PROBLEM REQUIREMENTS: A faithful copy is needed. Set down all of the data below exactly.

MATERIAL FOR THIS TASK:

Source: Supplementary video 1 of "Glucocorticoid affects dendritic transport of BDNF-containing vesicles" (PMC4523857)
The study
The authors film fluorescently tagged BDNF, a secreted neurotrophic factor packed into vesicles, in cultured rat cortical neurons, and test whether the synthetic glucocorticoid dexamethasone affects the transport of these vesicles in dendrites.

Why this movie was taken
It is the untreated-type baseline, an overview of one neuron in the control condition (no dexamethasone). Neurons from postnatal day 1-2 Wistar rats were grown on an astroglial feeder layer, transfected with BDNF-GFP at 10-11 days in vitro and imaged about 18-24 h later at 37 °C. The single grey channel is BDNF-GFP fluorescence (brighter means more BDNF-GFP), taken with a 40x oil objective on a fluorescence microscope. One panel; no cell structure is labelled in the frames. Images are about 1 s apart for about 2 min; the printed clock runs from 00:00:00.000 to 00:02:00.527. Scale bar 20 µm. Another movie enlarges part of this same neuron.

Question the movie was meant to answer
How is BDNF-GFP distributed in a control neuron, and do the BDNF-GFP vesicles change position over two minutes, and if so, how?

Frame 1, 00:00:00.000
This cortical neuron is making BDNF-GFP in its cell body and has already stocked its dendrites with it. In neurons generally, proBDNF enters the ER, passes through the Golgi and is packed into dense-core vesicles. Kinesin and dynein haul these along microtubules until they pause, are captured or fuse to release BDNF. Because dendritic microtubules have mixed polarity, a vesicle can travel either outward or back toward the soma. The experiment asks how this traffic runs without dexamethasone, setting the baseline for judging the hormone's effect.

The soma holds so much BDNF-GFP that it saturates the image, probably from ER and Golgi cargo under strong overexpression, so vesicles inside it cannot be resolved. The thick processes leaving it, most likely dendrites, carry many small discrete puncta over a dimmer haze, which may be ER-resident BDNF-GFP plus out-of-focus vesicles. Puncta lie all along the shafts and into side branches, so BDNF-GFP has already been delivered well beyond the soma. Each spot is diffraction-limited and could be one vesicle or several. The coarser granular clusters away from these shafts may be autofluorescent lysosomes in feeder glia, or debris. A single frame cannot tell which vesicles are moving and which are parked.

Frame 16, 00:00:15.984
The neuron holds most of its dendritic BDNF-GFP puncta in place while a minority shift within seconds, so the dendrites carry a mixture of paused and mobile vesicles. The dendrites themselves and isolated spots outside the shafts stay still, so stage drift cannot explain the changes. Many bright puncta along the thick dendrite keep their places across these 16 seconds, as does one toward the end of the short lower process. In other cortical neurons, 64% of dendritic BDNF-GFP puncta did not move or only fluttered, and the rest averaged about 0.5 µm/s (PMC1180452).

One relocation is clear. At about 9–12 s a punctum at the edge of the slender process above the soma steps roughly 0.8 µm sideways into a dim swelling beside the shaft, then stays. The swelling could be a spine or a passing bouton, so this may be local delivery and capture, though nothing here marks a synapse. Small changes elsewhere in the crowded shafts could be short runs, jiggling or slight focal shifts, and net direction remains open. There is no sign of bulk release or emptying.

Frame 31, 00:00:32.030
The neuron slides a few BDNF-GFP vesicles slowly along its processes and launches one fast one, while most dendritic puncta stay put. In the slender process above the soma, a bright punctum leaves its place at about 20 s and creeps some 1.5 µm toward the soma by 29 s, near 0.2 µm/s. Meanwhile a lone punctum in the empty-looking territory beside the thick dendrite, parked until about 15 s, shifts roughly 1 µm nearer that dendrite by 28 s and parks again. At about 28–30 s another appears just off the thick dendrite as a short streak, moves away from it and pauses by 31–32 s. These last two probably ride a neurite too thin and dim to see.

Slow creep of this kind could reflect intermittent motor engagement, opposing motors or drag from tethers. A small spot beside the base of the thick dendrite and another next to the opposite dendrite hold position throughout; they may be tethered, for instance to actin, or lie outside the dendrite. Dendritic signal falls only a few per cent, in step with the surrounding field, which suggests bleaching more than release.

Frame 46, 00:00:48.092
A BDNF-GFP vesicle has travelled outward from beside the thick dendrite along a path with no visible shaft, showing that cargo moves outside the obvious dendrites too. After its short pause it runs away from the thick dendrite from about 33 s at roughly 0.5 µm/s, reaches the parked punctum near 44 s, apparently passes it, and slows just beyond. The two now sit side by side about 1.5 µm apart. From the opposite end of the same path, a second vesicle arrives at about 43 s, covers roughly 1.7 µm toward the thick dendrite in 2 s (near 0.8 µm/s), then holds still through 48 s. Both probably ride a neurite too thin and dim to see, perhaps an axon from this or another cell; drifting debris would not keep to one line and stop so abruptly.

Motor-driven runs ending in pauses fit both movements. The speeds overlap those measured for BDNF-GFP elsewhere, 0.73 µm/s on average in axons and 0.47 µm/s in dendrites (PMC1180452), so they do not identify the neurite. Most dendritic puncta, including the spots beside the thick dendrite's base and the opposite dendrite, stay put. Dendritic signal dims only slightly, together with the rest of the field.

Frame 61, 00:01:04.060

THE ANSWER:
Source: Supplementary video 1 of "Glucocorticoid affects dendritic transport of BDNF-containing vesicles" (PMC4523857)
The study
The authors film fluorescently tagged BDNF, a secreted neurotrophic factor packed into vesicles, in cultured rat cortical neurons, and test whether the synthetic glucocorticoid dexamethasone affects the transport of these vesicles in dendrites.

Why this movie was taken
It is the untreated-type baseline, an overview of one neuron in the control condition (no dexamethasone). Neurons from postnatal day 1-2 Wistar rats were grown on an astroglial feeder layer, transfected with BDNF-GFP at 10-11 days in vitro and imaged about 18-24 h later at 37 °C. The single grey channel is BDNF-GFP fluorescence (brighter means more BDNF-GFP), taken with a 40x oil objective on a fluorescence microscope. One panel; no cell structure is labelled in the frames. Images are about 1 s apart for about 2 min; the printed clock runs from 00:00:00.000 to 00:02:00.527. Scale bar 20 µm. Another movie enlarges part of this same neuron.

Question the movie was meant to answer
How is BDNF-GFP distributed in a control neuron, and do the BDNF-GFP vesicles change position over two minutes, and if so, how?

Frame 1, 00:00:00.000
This cortical neuron is making BDNF-GFP in its cell body and has already stocked its dendrites with it. In neurons generally, proBDNF enters the ER, passes through the Golgi and is packed into dense-core vesicles. Kinesin and dynein haul these along microtubules until they pause, are captured or fuse to release BDNF. Because dendritic microtubules have mixed polarity, a vesicle can travel either outward or back toward the soma. The experiment asks how this traffic runs without dexamethasone, setting the baseline for judging the hormone's effect.

The soma holds so much BDNF-GFP that it saturates the image, probably from ER and Golgi cargo under strong overexpression, so vesicles inside it cannot be resolved. The thick processes leaving it, most likely dendrites, carry many small discrete puncta over a dimmer haze, which may be ER-resident BDNF-GFP plus out-of-focus vesicles. Puncta lie all along the shafts and into side branches, so BDNF-GFP has already been delivered well beyond the soma. Each spot is diffraction-limited and could be one vesicle or several. The coarser granular clusters away from these shafts may be autofluorescent lysosomes in feeder glia, or debris. A single frame cannot tell which vesicles are moving and which are parked.

Frame 16, 00:00:15.984
The neuron holds most of its dendritic BDNF-GFP puncta in place while a minority shift within seconds, so the dendrites carry a mixture of paused and mobile vesicles. The dendrites themselves and isolated spots outside the shafts stay still, so stage drift cannot explain the changes. Many bright puncta along the thick dendrite keep their places across these 16 seconds, as does one toward the end of the short lower process. In other cortical neurons, 64% of dendritic BDNF-GFP puncta did not move or only fluttered, and the rest averaged about 0.5 µm/s (PMC1180452).

One relocation is clear. At about 9–12 s a punctum at the edge of the slender process above the soma steps roughly 0.8 µm sideways into a dim swelling beside the shaft, then stays. The swelling could be a spine or a passing bouton, so this may be local delivery and capture, though nothing here marks a synapse. Small changes elsewhere in the crowded shafts could be short runs, jiggling or slight focal shifts, and net direction remains open. There is no sign of bulk release or emptying.

Frame 31, 00:00:32.030
The neuron slides a few BDNF-GFP vesicles slowly along its processes and launches one fast one, while most dendritic puncta stay put. In the slender process above the soma, a bright punctum leaves its place at about 20 s and creeps some 1.5 µm toward the soma by 29 s, near 0.2 µm/s. Meanwhile a lone punctum in the empty-looking territory beside the thick dendrite, parked until about 15 s, shifts roughly 1 µm nearer that dendrite by 28 s and parks again. At about 28–30 s another appears just off the thick dendrite as a short streak, moves away from it and pauses by 31–32 s. These last two probably ride a neurite too thin and dim to see.

Slow creep of this kind could reflect intermittent motor engagement, opposing motors or drag from tethers. A small spot beside the base of the thick dendrite and another next to the opposite dendrite hold position throughout; they may be tethered, for instance to actin, or lie outside the dendrite. Dendritic signal falls only a few per cent, in step with the surrounding field, which suggests bleaching more than release.

Frame 46, 00:00:48.092
A BDNF-GFP vesicle has travelled outward from beside the thick dendrite along a path with no visible shaft, showing that cargo moves outside the obvious dendrites too. After its short pause it runs away from the thick dendrite from about 33 s at roughly 0.5 µm/s, reaches the parked punctum near 44 s, apparently passes it, and slows just beyond. The two now sit side by side about 1.5 µm apart. From the opposite end of the same path, a second vesicle arrives at about 43 s, covers roughly 1.7 µm toward the thick dendrite in 2 s (near 0.8 µm/s), then holds still through 48 s. Both probably ride a neurite too thin and dim to see, perhaps an axon from this or another cell; drifting debris would not keep to one line and stop so abruptly.

Motor-driven runs ending in pauses fit both movements. The speeds overlap those measured for BDNF-GFP elsewhere, 0.73 µm/s on average in axons and 0.47 µm/s in dendrites (PMC1180452), so they do not identify the neurite. Most dendritic puncta, including the spots beside the thick dendrite's base and the opposite dendrite, stay put. Dendritic signal dims only slightly, together with the rest of the field.

Frame 61, 00:01:04.060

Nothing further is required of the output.